• _Brief_
Which lines come from the start of the records through the line that holds "Why this movie was taken"? Write them out word for word.

** Extracted records follows **

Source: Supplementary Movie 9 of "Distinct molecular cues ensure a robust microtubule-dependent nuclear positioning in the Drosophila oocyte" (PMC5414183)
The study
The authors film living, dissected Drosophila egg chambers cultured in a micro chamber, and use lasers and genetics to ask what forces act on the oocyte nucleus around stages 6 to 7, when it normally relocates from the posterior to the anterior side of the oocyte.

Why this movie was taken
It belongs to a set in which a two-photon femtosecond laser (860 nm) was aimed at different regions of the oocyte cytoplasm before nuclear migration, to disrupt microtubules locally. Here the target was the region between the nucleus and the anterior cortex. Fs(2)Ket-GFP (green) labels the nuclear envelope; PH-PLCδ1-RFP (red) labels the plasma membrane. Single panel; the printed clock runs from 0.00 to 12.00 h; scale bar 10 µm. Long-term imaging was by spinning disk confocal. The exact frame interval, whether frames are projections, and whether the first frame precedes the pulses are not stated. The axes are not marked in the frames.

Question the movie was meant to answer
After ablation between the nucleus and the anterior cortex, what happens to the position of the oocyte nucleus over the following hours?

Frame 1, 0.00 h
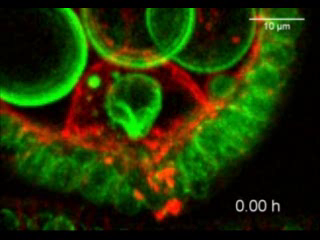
The oocyte sits at the posterior of the egg chamber, bordered by nurse cells with huge polyploid nuclei and by the follicular epithelium, so anterior is toward the nurse cells. Fs(2)Ket-GFP, the fly importin-β, outlines the nuclei, and PH-PLCδ1-RFP marks the oocyte membrane. Around stages 6 to 7 the nucleus normally moves to the junction of the anterior and lateral membranes, where it helps set the dorsal side through Gurken. Earlier work showed that microtubules growing from centrosomes behind the nucleus can push and indent it. Cutting microtubules ahead of it asks whether pulling from the anterior cortex is also required: a nucleus that depends on pulling should stall, while a pushed one should still advance.

The nucleus has not reached an anterolateral corner. It lies centrally and, about 10 µm across, nearly spans the shallow oocyte, so it is already close to the anterior membrane. Its envelope is rounded anteriorly but folded and drawn into a Ket-rich tip posteriorly. That asymmetry fits force acting from behind, though folding or laser stress could also produce it. Microtubules are unlabelled, so their loss cannot be confirmed. The bright clumps in the posterior epithelium could be damaged cells or membrane-rich polar cells, and this frame does not separate these.

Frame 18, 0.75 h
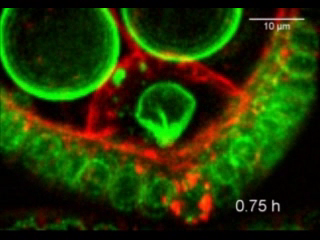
The oocyte nucleus has not advanced in these 45 minutes. If anything, it lies farther from the anterior membrane: the gap ahead of it has opened from about 1-2 µm to roughly 4 µm, and its centre has dropped by about 2 µm relative to a line joining the two anterolateral corners. Its sideways shift is shared by the nurse-cell nuclei and follicle cells, so the whole chamber moved. In other oocytes the nucleus starts near the anterior membrane and becomes central before it migrates (PMC10814754), so this is probably that centring step rather than lost anterior pull. The oocyte outline also looks slightly deeper, and one nurse-cell nucleus has left the plane, so growth or a new focal level could contribute.

The Ket-labelled envelope stays rounded anteriorly, but its looped posterior fold becomes a narrow groove rising from a broader Ket-rich cap. Persistent posterior indentation is what microtubules pushing from behind would probably produce, though the envelope may simply be seen at another level. An oocyte that has not begun migration says nothing yet about whether pulling is needed.

The PLCδ1-rich clumps now surround cells at the posterior pole, which favours polar cells over debris.

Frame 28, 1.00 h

** End of Extracted records **

• _Response area_
Source: Supplementary Movie 9 of "Distinct molecular cues ensure a robust microtubule-dependent nuclear positioning in the Drosophila oocyte" (PMC5414183)
The study
The authors film living, dissected Drosophila egg chambers cultured in a micro chamber, and use lasers and genetics to ask what forces act on the oocyte nucleus around stages 6 to 7, when it normally relocates from the posterior to the anterior side of the oocyte.

Why this movie was taken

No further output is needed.